Она опустила ресницы. Порой любовь это не только счастье, но и тревога, страх, приставленный к горлу меч.
— Иногда мне кажется, что я никогда не стану своей среди людей твоего племени.
— Ты моя, Эмалаи, и этого достаточно.
Потом он ушел, и Эмили знала, что он вернется нескоро. Как бы сильно она не тревожилась, ей было сложно представить, что в цветущей долине могут раздаться выстрелы. Похоже, так казалось не только ей, ибо среди туземцев не замечалось не то что паники, а даже малейших признаков страха. Женщины занимались привычной работой, ни на секунду не умолкая, но они обсуждали не пришествие французов, а повседневные дела. Мужчины стояли в карауле, готовили оружие, осматривали укрепления или, собравшись группами, беседовали, и, кажется, тоже на мирные темы.

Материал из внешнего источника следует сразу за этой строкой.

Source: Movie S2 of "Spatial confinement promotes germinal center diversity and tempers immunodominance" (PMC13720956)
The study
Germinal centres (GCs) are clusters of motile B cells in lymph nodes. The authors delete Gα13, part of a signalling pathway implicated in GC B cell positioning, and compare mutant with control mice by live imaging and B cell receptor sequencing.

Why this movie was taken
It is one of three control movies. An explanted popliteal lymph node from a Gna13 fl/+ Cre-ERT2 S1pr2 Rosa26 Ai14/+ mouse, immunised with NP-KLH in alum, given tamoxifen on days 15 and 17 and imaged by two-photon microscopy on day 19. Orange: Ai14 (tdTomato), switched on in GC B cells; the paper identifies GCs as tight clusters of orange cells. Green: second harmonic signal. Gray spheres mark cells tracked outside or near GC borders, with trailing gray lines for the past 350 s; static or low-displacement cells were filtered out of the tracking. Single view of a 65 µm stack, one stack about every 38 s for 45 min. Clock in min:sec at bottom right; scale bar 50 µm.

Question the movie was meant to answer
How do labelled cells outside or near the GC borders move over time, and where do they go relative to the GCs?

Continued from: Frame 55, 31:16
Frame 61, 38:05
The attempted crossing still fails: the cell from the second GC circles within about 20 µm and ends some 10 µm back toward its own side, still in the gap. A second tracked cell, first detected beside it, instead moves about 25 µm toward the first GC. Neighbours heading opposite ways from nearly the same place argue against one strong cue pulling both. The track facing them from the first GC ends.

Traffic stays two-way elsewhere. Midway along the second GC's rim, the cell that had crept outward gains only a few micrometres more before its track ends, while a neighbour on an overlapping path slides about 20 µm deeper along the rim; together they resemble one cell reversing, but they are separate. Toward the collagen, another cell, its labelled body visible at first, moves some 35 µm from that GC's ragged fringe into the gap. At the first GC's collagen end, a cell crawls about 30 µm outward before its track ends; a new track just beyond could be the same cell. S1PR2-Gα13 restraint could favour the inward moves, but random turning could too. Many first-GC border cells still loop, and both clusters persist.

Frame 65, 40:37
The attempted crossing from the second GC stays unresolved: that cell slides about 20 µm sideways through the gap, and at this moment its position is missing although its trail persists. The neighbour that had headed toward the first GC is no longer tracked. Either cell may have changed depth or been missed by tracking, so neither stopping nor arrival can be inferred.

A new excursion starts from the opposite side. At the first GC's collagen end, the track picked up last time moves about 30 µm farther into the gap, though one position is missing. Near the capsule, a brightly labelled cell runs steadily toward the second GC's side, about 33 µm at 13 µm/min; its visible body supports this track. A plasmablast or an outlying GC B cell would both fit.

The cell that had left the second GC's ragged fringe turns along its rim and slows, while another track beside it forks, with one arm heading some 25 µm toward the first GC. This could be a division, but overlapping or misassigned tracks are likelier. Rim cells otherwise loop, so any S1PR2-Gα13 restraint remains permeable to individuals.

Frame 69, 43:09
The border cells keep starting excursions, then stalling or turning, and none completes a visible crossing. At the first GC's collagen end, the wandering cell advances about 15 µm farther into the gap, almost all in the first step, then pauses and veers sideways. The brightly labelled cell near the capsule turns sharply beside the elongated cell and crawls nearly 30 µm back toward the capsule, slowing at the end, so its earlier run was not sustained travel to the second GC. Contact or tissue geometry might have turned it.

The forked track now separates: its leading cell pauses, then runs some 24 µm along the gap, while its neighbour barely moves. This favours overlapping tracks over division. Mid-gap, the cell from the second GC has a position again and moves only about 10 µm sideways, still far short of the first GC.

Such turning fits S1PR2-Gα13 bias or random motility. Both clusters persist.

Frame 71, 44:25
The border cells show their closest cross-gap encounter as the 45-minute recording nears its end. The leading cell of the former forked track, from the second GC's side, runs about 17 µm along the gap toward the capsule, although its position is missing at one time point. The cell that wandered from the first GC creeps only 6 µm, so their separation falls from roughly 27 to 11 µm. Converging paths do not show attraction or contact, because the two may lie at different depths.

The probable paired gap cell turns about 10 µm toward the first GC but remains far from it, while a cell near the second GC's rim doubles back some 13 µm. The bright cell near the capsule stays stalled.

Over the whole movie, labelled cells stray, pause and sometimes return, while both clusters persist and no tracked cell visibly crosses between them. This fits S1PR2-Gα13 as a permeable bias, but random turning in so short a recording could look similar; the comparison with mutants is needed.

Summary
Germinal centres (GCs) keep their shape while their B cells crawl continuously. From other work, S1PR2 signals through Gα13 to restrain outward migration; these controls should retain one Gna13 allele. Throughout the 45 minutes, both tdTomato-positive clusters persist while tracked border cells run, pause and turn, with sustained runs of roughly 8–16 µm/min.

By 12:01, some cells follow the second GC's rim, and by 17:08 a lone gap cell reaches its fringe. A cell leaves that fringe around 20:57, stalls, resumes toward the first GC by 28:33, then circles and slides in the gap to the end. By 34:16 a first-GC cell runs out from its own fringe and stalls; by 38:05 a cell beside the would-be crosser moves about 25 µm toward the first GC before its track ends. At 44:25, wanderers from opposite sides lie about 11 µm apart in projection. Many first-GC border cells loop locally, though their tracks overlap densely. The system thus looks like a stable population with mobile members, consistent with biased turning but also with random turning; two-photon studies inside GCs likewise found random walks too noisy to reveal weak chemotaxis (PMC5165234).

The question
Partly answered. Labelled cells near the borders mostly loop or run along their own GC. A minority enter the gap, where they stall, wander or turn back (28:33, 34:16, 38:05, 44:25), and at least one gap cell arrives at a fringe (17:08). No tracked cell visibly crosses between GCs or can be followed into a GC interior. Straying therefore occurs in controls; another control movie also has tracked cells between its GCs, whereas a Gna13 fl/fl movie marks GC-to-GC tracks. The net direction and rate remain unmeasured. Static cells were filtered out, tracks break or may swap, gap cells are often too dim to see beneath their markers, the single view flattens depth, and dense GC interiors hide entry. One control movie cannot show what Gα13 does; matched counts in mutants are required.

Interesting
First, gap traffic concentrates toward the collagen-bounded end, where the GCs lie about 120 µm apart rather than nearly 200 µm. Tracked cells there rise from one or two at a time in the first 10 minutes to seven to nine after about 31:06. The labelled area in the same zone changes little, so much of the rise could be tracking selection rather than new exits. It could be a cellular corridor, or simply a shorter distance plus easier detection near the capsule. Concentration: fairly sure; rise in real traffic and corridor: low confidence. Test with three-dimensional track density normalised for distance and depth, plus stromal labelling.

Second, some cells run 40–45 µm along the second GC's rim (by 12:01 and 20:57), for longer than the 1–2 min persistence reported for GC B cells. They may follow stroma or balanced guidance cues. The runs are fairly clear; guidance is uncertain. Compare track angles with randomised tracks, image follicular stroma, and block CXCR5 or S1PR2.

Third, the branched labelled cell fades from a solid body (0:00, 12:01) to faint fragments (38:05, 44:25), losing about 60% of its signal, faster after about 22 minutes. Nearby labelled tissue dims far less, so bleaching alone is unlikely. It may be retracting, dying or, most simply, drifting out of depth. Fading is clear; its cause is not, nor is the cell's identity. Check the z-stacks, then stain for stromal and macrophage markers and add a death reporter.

«Они живут без книг, без часов, без компаса, — думала Эмили, — они не знают многого, что знаем мы, но они владеют тем, что нам не дано: искусством быть счастливыми каждый миг и никогда не бояться будущего».
— Я хочу говорить с вождем! — крикнул Морис Тайль, приблизившись к холму, на котором стояла крепость.
Прошло немного времени, и на террасе появился Атеа в головном уборе арики и с жезлом в руках. Оружия при нем не было.
— Я тебя слушаю. Зачем ты сюда пришел?
— Я явился с посланием губернатора Брюа, — ответил капитан, помахав бумагой. — Если ты подпишешь соглашение, тебя и твоих людей оставят в покое. Губернатор решит, что будет на Хива-Оа: морской порт, сторожевой пост или что-то еще. Здесь разместится гарнизон.
— Я не могу позволить белым хозяйничать на моем острове. Я не намерен пускать их в свои владения.
— Мы уже пришли.
— Я заставлю вас уйти.
— Хива-Оа — одно из французских поселений в Океании.
— Это мой остров.
— Упрямый дикарь! — пробормотал помощник Тайля.
— Стреляй! — негромко произнес Морис, обращаясь к стоявшему рядом солдату.
Раздался выстрел, но Атеа успел скрыться. Рене, стоявший в тени деревьев, вздрогнул. В глазах Моаны появился лихорадочный блеск.
— Он потомственный властитель своих земель, он сроду никому не подчинялся, — негромко произнес Рене.